Task brief: Copy out each line containing "shape" from the entries below.

== Data to process

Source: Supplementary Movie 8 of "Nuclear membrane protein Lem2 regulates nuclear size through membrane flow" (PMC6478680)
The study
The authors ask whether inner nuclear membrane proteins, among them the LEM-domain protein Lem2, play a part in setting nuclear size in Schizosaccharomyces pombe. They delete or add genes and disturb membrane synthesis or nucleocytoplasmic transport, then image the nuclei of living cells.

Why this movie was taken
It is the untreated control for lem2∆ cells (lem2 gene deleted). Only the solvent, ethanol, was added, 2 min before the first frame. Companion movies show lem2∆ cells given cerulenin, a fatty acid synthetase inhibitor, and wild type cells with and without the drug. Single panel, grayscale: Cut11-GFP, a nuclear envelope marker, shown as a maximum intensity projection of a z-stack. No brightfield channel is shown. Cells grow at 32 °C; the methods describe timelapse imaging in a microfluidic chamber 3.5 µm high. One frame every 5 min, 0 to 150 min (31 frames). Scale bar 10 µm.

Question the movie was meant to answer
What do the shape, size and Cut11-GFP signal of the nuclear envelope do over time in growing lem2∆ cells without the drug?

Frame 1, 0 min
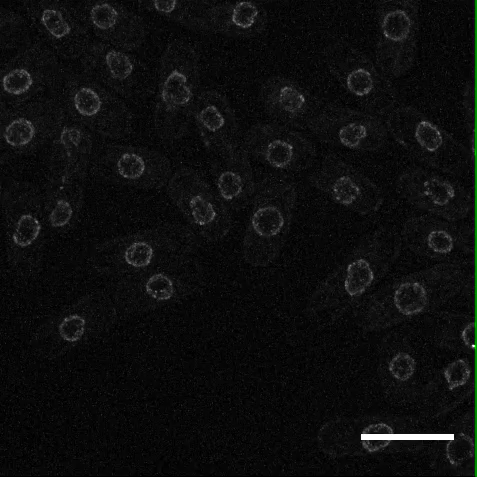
These are fission yeast cells, each with a nucleus bounded by a double membrane continuous with the endoplasmic reticulum. Cut11 is a transmembrane protein of nuclear pore complexes that also helps anchor spindle pole bodies in mitosis, so Cut11-GFP outlines the envelope. From other work, the nucleus enlarges with the cell, keeping a nearly constant share of its volume, and mitosis is closed: the envelope stretches around the spindle and opens only locally, where pores in the bridge between daughters are dismantled (PMC8967992). That demands extra membrane. Lem2, missing here, sits at the inner nuclear membrane, tethers chromatin and helps maintain the envelope. This ethanol control asks how the envelope behaves without Lem2 while lipid synthesis is undisturbed.

At the start most cells appear to be in interphase, with a single closed, round to oval envelope about 2.5 to 3.5 µm across. Pores give the rims their grainy texture. A few nuclei are indented or lobed, so shape is already uneven, although one time point cannot attribute this to losing Lem2. Two small, dim nuclei lie roughly 8 µm apart with Cut11 specks strung between them, probably daughters in late anaphase or just separated, with remnants of their envelope bridge. One daughter looks smaller and distorted, possibly an unequal division or a tilted view.

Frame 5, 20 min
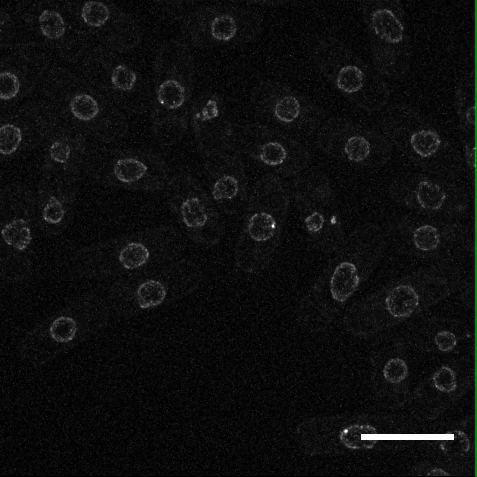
Two interphase nuclei abruptly lose volume while most neighbours keep theirs, so without Lem2 some envelopes seem unable to hold their size even with lipid synthesis undisturbed. One, about 2.9 µm across, sheds Cut11-bearing fragments by 5 min and persists as a 1.9 µm ring with a bright body roughly 2 µm away; another collapses by 10 min into a small clump with a satellite. A rupture that leaks nucleoplasm, or excess envelope flowing into the ER or budding off, could explain this. A failed division or cell death remains possible. A third nucleus buckles at 5 min but rounds up by 10 min, so distortion can be reversible.

Closed mitosis works alongside these failures. A nucleus cut by the field edge carries bright Cut11 foci until 10 min, elongates by 15 min and leaves a small closed daughter with a nearby speck at 20 min. Single bright foci on three other nuclei at 20 min may be spindle pole bodies entering mitosis; one frame cannot confirm it. The earlier daughters draw together from about 8 to 6.5 µm without specks between them, supporting recent division. One of them fades to a faint, rimless patch at 10 to 15 min and regains a rim by 20 min, so its envelope was still settling or it lay poorly in focus.

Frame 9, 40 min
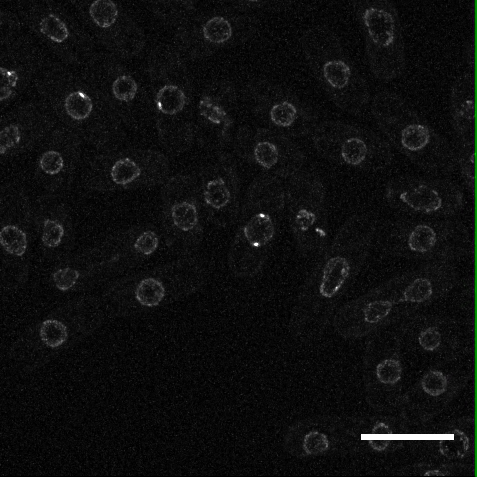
Closed mitosis is proceeding without Lem2. Three nuclei divide: Cut11 gathers at the spindle pole bodies and the envelope lengthens into a dumbbell; two have separated into closed daughters by 40 min and the third is still bridged. The fastest goes from a single focus at 25 min to joined lobes at 30 min and bridged daughters at 35 min, reaching about 9.5 µm apart by 40 min. Its roughly 3.2 µm nucleus yields two of about 2.5 µm, which conserves volume but spreads the envelope over about a quarter more area, and the rims are dimmer, as expected if Cut11 is shared over more membrane. Spindle elongation probably drives this stretch.

Another nucleus keeps bright foci for 20 min; they split by 30 min and reach opposite sides by 40 min without division. In the companion wild type control such foci last only 5 to 15 min before the envelope elongates, so this is probably a mitotic delay. Of the three foci at 20 min, two thus marked mitosis; the third vanished by 25 min, though that nucleus has a brighter one at 40 min.

The two collapsed nuclei remain small and irregular without recovering. A few other large envelopes become elongated or pointed, so shape defects coexist with successful division.

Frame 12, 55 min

====

Answer to the problem:
What do the shape, size and Cut11-GFP signal of the nuclear envelope do over time in growing lem2∆ cells without the drug?
At the start most cells appear to be in interphase, with a single closed, round to oval envelope about 2.5 to 3.5 µm across. Pores give the rims their grainy texture. A few nuclei are indented or lobed, so shape is already uneven, although one time point cannot attribute this to losing Lem2. Two small, dim nuclei lie roughly 8 µm apart with Cut11 specks strung between them, probably daughters in late anaphase or just separated, with remnants of their envelope bridge. One daughter looks smaller and distorted, possibly an unequal division or a tilted view.
The two collapsed nuclei remain small and irregular without recovering. A few other large envelopes become elongated or pointed, so shape defects coexist with successful division.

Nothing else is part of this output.